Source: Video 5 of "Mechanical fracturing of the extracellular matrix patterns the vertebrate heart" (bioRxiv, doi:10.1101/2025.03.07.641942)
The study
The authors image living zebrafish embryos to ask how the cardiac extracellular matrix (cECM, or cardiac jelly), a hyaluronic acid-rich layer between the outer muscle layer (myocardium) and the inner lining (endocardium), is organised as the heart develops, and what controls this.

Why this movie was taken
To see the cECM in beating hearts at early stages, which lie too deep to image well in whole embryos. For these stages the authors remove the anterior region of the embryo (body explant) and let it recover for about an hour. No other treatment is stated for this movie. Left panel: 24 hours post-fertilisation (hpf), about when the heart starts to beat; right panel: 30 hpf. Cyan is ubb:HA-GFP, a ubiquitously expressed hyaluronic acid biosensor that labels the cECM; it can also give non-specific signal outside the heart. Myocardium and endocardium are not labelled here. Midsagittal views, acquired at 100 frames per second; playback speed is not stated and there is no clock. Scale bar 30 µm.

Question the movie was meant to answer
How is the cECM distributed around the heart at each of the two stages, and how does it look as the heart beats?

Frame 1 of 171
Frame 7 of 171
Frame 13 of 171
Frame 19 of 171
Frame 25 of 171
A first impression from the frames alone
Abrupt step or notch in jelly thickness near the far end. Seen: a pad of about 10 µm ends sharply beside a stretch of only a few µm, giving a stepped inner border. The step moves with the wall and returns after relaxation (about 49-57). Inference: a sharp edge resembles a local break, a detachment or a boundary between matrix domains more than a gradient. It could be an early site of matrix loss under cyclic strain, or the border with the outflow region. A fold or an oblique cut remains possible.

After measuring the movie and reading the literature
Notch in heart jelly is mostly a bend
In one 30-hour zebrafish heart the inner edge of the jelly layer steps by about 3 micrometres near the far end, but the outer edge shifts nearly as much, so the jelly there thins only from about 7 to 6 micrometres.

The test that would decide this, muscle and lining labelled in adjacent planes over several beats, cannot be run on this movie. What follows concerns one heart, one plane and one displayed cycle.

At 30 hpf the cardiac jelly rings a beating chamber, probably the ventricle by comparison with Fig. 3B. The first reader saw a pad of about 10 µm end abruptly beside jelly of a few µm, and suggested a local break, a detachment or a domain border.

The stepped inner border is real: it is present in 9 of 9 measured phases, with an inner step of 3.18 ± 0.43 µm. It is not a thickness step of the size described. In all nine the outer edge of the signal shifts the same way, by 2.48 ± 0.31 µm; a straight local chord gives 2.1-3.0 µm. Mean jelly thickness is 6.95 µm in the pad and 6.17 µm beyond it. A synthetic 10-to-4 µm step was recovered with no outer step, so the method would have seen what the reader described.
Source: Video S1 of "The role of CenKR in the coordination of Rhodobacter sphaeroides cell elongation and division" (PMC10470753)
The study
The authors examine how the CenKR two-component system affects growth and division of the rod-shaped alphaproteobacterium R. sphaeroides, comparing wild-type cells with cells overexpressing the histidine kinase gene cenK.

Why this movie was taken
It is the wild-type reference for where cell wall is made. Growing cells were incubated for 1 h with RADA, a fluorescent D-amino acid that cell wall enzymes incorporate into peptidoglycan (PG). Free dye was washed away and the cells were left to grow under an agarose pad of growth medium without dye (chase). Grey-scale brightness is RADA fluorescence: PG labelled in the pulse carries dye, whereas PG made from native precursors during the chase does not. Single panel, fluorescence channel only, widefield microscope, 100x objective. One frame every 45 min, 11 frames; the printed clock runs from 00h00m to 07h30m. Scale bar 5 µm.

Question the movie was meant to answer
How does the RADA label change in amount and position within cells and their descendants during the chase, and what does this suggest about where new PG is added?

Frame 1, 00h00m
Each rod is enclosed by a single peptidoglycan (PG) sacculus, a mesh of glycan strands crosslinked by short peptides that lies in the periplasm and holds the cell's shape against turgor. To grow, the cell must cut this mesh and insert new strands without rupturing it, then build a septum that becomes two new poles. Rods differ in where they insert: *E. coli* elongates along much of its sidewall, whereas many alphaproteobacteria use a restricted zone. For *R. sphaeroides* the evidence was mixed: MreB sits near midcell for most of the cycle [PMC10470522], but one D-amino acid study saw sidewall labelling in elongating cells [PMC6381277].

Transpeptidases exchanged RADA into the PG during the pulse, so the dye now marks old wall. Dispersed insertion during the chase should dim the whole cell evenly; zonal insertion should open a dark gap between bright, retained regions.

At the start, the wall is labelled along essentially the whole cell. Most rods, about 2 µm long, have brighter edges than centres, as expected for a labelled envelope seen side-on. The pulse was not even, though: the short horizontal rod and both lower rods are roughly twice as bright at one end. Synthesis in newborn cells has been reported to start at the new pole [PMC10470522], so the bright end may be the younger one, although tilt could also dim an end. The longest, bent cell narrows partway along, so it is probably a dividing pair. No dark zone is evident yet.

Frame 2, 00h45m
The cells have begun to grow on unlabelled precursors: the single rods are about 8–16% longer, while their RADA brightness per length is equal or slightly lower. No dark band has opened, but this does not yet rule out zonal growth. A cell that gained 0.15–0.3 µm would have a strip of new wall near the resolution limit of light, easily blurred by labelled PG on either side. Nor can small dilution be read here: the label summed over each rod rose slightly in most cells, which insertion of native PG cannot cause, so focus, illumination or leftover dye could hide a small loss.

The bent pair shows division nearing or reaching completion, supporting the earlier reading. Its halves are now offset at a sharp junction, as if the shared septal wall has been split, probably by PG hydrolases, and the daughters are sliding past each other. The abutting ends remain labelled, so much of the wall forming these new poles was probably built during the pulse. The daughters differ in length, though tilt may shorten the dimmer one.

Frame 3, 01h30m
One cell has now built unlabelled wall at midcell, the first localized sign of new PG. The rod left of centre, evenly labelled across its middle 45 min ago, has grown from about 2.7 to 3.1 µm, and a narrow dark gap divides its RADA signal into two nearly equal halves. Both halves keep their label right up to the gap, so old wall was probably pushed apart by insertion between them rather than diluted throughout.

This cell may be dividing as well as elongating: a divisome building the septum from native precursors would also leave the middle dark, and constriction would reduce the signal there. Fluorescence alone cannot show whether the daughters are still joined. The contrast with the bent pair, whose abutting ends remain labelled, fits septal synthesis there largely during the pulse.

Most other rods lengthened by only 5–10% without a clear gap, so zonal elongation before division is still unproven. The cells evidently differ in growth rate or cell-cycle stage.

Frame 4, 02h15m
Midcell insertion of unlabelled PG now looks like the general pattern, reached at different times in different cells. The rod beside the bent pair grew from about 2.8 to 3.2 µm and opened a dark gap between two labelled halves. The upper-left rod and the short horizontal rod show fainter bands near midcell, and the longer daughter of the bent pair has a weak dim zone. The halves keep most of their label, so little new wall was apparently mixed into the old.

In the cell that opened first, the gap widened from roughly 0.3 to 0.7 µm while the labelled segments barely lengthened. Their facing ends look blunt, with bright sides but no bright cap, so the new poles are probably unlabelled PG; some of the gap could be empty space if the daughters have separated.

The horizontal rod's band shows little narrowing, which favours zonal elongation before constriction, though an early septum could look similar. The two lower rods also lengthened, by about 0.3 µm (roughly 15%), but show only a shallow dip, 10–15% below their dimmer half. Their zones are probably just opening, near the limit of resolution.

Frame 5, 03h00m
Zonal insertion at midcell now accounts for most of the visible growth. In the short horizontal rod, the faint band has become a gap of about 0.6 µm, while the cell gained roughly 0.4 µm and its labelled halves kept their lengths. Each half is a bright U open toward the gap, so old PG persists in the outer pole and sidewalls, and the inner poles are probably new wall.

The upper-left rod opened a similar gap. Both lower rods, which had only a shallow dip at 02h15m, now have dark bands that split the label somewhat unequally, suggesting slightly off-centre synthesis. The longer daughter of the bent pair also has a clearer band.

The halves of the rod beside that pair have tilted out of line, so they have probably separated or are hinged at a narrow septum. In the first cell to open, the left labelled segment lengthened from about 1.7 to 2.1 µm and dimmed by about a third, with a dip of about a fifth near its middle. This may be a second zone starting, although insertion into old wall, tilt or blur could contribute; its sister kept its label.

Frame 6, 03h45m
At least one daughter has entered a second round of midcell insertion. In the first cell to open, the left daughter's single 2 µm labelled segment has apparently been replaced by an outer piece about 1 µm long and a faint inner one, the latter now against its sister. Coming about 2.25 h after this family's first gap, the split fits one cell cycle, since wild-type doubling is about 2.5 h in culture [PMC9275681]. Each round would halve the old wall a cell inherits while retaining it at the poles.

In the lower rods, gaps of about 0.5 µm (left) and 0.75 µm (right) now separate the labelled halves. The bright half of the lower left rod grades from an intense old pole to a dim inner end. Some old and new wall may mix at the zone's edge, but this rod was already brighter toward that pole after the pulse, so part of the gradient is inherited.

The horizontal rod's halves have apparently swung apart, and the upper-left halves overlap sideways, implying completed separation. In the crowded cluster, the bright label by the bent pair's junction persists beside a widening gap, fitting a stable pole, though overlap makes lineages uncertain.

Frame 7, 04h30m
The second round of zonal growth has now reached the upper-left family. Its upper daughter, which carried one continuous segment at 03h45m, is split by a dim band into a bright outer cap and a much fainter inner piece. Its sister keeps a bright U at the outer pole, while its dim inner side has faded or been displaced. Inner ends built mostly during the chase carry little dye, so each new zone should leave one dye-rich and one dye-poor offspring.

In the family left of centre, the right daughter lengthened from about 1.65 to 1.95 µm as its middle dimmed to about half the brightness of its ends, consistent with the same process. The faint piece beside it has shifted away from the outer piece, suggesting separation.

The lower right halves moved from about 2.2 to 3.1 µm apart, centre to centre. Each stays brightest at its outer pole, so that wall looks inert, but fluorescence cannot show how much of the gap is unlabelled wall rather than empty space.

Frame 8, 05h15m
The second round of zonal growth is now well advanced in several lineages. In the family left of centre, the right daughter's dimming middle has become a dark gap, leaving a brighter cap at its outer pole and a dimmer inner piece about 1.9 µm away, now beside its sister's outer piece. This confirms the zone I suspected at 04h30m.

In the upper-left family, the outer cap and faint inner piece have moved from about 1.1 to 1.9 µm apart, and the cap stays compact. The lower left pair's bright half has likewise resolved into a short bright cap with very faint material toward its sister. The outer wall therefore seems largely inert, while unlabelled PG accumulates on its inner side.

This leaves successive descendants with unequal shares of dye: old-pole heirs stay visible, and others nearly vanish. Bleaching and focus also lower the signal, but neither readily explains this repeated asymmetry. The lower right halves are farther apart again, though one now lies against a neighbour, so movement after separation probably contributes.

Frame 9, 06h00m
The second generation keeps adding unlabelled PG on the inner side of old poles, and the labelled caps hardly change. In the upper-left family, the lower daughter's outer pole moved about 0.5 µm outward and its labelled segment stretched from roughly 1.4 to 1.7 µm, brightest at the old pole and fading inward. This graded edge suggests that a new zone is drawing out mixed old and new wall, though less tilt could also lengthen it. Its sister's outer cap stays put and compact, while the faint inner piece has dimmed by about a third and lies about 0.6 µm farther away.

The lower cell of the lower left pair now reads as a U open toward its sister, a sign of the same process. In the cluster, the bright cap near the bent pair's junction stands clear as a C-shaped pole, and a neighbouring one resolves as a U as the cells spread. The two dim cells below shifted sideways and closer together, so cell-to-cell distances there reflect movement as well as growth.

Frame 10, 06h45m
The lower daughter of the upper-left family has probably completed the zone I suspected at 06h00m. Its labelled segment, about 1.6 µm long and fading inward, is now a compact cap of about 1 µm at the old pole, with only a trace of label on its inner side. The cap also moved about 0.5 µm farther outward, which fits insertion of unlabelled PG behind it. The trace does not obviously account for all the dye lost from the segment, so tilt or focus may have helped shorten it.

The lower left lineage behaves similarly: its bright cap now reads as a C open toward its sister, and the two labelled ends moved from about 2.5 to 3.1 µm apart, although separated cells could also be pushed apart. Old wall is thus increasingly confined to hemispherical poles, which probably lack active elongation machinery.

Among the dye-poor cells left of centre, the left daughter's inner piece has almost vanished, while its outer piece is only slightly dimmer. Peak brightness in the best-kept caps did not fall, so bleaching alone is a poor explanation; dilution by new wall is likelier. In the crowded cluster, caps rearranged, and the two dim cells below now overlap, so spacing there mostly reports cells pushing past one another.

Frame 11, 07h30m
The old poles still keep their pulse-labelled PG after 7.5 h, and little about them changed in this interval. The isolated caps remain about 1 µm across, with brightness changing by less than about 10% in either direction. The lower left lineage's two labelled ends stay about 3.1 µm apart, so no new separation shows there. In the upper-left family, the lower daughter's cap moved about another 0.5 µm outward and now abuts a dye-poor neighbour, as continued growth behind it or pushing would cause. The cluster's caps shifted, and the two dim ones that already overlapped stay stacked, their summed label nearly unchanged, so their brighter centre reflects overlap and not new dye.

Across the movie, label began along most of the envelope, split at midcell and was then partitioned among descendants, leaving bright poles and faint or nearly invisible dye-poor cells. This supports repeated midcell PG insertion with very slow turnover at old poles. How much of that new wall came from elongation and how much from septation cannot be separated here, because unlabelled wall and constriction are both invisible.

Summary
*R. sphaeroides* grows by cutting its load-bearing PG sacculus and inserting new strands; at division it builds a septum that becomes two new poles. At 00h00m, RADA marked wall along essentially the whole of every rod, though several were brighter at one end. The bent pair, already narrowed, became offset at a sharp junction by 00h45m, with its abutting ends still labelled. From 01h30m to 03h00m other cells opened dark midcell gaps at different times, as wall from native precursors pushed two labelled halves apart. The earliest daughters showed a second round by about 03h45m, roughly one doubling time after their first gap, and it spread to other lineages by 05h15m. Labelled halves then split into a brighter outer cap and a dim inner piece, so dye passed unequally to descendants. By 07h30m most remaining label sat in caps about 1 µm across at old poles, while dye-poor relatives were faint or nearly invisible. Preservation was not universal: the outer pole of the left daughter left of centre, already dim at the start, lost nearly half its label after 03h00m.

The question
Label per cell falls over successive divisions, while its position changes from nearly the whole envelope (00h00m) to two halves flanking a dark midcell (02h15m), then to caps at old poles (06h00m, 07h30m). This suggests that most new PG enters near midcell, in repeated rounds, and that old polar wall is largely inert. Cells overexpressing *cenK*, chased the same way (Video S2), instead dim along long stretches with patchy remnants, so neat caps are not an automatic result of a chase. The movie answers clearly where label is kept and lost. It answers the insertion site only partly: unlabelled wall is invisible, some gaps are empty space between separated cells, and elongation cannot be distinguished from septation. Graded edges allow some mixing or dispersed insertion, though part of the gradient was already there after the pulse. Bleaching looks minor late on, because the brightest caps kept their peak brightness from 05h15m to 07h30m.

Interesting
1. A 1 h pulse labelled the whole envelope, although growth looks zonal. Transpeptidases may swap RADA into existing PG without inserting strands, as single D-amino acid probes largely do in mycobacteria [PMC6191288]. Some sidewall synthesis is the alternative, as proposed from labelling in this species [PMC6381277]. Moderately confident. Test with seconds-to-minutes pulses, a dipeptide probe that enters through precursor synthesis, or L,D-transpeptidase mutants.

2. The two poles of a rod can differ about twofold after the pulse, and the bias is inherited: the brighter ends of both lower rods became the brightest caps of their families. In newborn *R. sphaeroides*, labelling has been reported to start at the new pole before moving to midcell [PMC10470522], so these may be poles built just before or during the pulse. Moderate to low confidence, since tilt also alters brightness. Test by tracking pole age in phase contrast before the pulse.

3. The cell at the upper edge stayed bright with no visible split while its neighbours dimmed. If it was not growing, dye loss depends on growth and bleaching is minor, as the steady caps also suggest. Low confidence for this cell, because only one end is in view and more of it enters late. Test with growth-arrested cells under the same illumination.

· · · ·

Task details: Each line of the entries above that contains "Source" is to be copied.

Task solution:
Source: Video 5 of "Mechanical fracturing of the extracellular matrix patterns the vertebrate heart" (bioRxiv, doi:10.1101/2025.03.07.641942)
Source: Video S1 of "The role of CenKR in the coordination of Rhodobacter sphaeroides cell elongation and division" (PMC10470753)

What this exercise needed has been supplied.